Could you give the data below again, exactly and completely?

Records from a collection
===
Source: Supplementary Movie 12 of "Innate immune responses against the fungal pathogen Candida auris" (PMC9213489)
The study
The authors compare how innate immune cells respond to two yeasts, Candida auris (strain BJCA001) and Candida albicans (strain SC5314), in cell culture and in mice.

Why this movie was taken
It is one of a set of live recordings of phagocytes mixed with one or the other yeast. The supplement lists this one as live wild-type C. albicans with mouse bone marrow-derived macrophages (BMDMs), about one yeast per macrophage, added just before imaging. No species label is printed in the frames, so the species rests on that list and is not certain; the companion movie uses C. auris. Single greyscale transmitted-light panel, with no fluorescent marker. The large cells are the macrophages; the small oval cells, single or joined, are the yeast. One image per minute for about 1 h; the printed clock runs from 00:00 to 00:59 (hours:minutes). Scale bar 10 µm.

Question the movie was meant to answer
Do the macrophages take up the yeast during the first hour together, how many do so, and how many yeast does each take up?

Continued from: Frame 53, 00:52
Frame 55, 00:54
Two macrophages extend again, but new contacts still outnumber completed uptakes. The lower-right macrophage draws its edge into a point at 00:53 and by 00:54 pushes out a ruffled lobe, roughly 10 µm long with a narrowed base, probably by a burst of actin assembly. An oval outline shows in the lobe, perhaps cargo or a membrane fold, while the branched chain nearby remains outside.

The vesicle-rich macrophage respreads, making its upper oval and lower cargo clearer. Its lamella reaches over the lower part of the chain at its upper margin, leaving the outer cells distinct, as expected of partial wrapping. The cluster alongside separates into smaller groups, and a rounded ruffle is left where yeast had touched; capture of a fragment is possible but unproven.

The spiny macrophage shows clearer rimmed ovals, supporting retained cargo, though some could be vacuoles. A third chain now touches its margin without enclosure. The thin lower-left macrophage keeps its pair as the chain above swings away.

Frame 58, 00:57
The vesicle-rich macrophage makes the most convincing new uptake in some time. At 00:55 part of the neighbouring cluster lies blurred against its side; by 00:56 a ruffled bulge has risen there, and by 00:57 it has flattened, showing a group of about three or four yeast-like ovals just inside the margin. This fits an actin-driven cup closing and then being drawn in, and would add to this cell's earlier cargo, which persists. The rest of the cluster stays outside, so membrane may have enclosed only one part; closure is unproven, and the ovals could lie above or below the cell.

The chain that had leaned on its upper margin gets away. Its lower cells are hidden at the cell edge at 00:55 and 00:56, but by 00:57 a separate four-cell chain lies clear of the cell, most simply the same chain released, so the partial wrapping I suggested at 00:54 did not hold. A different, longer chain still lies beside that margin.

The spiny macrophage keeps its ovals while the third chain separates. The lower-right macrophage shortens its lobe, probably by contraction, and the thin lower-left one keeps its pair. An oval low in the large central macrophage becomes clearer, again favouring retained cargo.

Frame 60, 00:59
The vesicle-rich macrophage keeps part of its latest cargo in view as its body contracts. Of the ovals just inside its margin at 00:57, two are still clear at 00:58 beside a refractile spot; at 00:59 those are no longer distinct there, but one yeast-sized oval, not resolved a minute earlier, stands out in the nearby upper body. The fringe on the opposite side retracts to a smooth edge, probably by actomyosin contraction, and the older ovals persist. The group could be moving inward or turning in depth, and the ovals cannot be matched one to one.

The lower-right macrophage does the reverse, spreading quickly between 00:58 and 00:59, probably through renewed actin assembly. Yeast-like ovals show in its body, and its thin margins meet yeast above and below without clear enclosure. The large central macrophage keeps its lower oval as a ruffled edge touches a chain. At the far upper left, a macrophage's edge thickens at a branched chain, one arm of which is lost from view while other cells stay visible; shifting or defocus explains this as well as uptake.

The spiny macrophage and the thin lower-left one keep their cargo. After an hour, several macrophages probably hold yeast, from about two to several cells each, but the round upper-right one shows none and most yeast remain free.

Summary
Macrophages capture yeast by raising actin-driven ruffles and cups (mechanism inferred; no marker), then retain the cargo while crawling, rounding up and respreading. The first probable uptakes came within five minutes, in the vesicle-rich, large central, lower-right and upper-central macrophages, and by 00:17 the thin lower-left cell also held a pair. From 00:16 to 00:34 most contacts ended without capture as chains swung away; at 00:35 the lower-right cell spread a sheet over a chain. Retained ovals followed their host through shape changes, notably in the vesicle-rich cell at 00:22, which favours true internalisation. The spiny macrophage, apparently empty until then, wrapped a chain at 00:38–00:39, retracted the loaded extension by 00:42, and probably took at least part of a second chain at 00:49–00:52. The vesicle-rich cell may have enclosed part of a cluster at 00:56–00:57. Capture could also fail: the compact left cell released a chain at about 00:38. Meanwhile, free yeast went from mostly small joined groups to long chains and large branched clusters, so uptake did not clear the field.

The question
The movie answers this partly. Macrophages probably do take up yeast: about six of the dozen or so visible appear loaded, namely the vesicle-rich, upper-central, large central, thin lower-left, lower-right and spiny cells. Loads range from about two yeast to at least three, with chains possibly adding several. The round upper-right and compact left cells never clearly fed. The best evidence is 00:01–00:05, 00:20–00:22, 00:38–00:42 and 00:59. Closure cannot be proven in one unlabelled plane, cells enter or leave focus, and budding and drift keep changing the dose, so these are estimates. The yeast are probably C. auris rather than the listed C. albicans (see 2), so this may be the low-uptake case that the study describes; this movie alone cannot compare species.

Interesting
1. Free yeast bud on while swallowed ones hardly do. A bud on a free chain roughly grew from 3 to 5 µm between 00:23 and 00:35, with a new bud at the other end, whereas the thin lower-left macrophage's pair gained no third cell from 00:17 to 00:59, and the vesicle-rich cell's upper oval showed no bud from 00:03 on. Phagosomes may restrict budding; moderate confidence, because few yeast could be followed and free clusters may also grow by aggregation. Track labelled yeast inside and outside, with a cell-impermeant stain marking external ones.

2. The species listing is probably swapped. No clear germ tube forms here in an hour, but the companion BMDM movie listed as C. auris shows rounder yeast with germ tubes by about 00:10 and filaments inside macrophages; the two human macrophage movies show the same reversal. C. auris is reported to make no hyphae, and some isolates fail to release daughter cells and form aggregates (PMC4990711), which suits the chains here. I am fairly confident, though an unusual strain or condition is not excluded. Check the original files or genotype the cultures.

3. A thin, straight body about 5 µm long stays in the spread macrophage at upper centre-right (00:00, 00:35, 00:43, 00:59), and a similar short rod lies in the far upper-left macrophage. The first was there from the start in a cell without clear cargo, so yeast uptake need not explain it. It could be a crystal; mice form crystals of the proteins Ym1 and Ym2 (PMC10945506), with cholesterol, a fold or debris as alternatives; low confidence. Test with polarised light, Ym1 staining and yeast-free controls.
===
**Output of the task**:
Source: Supplementary Movie 12 of "Innate immune responses against the fungal pathogen Candida auris" (PMC9213489)
The study
The authors compare how innate immune cells respond to two yeasts, Candida auris (strain BJCA001) and Candida albicans (strain SC5314), in cell culture and in mice.

Why this movie was taken
It is one of a set of live recordings of phagocytes mixed with one or the other yeast. The supplement lists this one as live wild-type C. albicans with mouse bone marrow-derived macrophages (BMDMs), about one yeast per macrophage, added just before imaging. No species label is printed in the frames, so the species rests on that list and is not certain; the companion movie uses C. auris. Single greyscale transmitted-light panel, with no fluorescent marker. The large cells are the macrophages; the small oval cells, single or joined, are the yeast. One image per minute for about 1 h; the printed clock runs from 00:00 to 00:59 (hours:minutes). Scale bar 10 µm.

Question the movie was meant to answer
Do the macrophages take up the yeast during the first hour together, how many do so, and how many yeast does each take up?

Continued from: Frame 53, 00:52
Frame 55, 00:54
Two macrophages extend again, but new contacts still outnumber completed uptakes. The lower-right macrophage draws its edge into a point at 00:53 and by 00:54 pushes out a ruffled lobe, roughly 10 µm long with a narrowed base, probably by a burst of actin assembly. An oval outline shows in the lobe, perhaps cargo or a membrane fold, while the branched chain nearby remains outside.

The vesicle-rich macrophage respreads, making its upper oval and lower cargo clearer. Its lamella reaches over the lower part of the chain at its upper margin, leaving the outer cells distinct, as expected of partial wrapping. The cluster alongside separates into smaller groups, and a rounded ruffle is left where yeast had touched; capture of a fragment is possible but unproven.

The spiny macrophage shows clearer rimmed ovals, supporting retained cargo, though some could be vacuoles. A third chain now touches its margin without enclosure. The thin lower-left macrophage keeps its pair as the chain above swings away.

Frame 58, 00:57
The vesicle-rich macrophage makes the most convincing new uptake in some time. At 00:55 part of the neighbouring cluster lies blurred against its side; by 00:56 a ruffled bulge has risen there, and by 00:57 it has flattened, showing a group of about three or four yeast-like ovals just inside the margin. This fits an actin-driven cup closing and then being drawn in, and would add to this cell's earlier cargo, which persists. The rest of the cluster stays outside, so membrane may have enclosed only one part; closure is unproven, and the ovals could lie above or below the cell.

The chain that had leaned on its upper margin gets away. Its lower cells are hidden at the cell edge at 00:55 and 00:56, but by 00:57 a separate four-cell chain lies clear of the cell, most simply the same chain released, so the partial wrapping I suggested at 00:54 did not hold. A different, longer chain still lies beside that margin.

The spiny macrophage keeps its ovals while the third chain separates. The lower-right macrophage shortens its lobe, probably by contraction, and the thin lower-left one keeps its pair. An oval low in the large central macrophage becomes clearer, again favouring retained cargo.

Frame 60, 00:59
The vesicle-rich macrophage keeps part of its latest cargo in view as its body contracts. Of the ovals just inside its margin at 00:57, two are still clear at 00:58 beside a refractile spot; at 00:59 those are no longer distinct there, but one yeast-sized oval, not resolved a minute earlier, stands out in the nearby upper body. The fringe on the opposite side retracts to a smooth edge, probably by actomyosin contraction, and the older ovals persist. The group could be moving inward or turning in depth, and the ovals cannot be matched one to one.

The lower-right macrophage does the reverse, spreading quickly between 00:58 and 00:59, probably through renewed actin assembly. Yeast-like ovals show in its body, and its thin margins meet yeast above and below without clear enclosure. The large central macrophage keeps its lower oval as a ruffled edge touches a chain. At the far upper left, a macrophage's edge thickens at a branched chain, one arm of which is lost from view while other cells stay visible; shifting or defocus explains this as well as uptake.

The spiny macrophage and the thin lower-left one keep their cargo. After an hour, several macrophages probably hold yeast, from about two to several cells each, but the round upper-right one shows none and most yeast remain free.

Summary
Macrophages capture yeast by raising actin-driven ruffles and cups (mechanism inferred; no marker), then retain the cargo while crawling, rounding up and respreading. The first probable uptakes came within five minutes, in the vesicle-rich, large central, lower-right and upper-central macrophages, and by 00:17 the thin lower-left cell also held a pair. From 00:16 to 00:34 most contacts ended without capture as chains swung away; at 00:35 the lower-right cell spread a sheet over a chain. Retained ovals followed their host through shape changes, notably in the vesicle-rich cell at 00:22, which favours true internalisation. The spiny macrophage, apparently empty until then, wrapped a chain at 00:38–00:39, retracted the loaded extension by 00:42, and probably took at least part of a second chain at 00:49–00:52. The vesicle-rich cell may have enclosed part of a cluster at 00:56–00:57. Capture could also fail: the compact left cell released a chain at about 00:38. Meanwhile, free yeast went from mostly small joined groups to long chains and large branched clusters, so uptake did not clear the field.

The question
The movie answers this partly. Macrophages probably do take up yeast: about six of the dozen or so visible appear loaded, namely the vesicle-rich, upper-central, large central, thin lower-left, lower-right and spiny cells. Loads range from about two yeast to at least three, with chains possibly adding several. The round upper-right and compact left cells never clearly fed. The best evidence is 00:01–00:05, 00:20–00:22, 00:38–00:42 and 00:59. Closure cannot be proven in one unlabelled plane, cells enter or leave focus, and budding and drift keep changing the dose, so these are estimates. The yeast are probably C. auris rather than the listed C. albicans (see 2), so this may be the low-uptake case that the study describes; this movie alone cannot compare species.

Interesting
1. Free yeast bud on while swallowed ones hardly do. A bud on a free chain roughly grew from 3 to 5 µm between 00:23 and 00:35, with a new bud at the other end, whereas the thin lower-left macrophage's pair gained no third cell from 00:17 to 00:59, and the vesicle-rich cell's upper oval showed no bud from 00:03 on. Phagosomes may restrict budding; moderate confidence, because few yeast could be followed and free clusters may also grow by aggregation. Track labelled yeast inside and outside, with a cell-impermeant stain marking external ones.

2. The species listing is probably swapped. No clear germ tube forms here in an hour, but the companion BMDM movie listed as C. auris shows rounder yeast with germ tubes by about 00:10 and filaments inside macrophages; the two human macrophage movies show the same reversal. C. auris is reported to make no hyphae, and some isolates fail to release daughter cells and form aggregates (PMC4990711), which suits the chains here. I am fairly confident, though an unusual strain or condition is not excluded. Check the original files or genotype the cultures.

3. A thin, straight body about 5 µm long stays in the spread macrophage at upper centre-right (00:00, 00:35, 00:43, 00:59), and a similar short rod lies in the far upper-left macrophage. The first was there from the start in a cell without clear cargo, so yeast uptake need not explain it. It could be a crystal; mice form crystals of the proteins Ym1 and Ym2 (PMC10945506), with cholesterol, a fold or debris as alternatives; low confidence. Test with polarised light, Ym1 staining and yeast-free controls.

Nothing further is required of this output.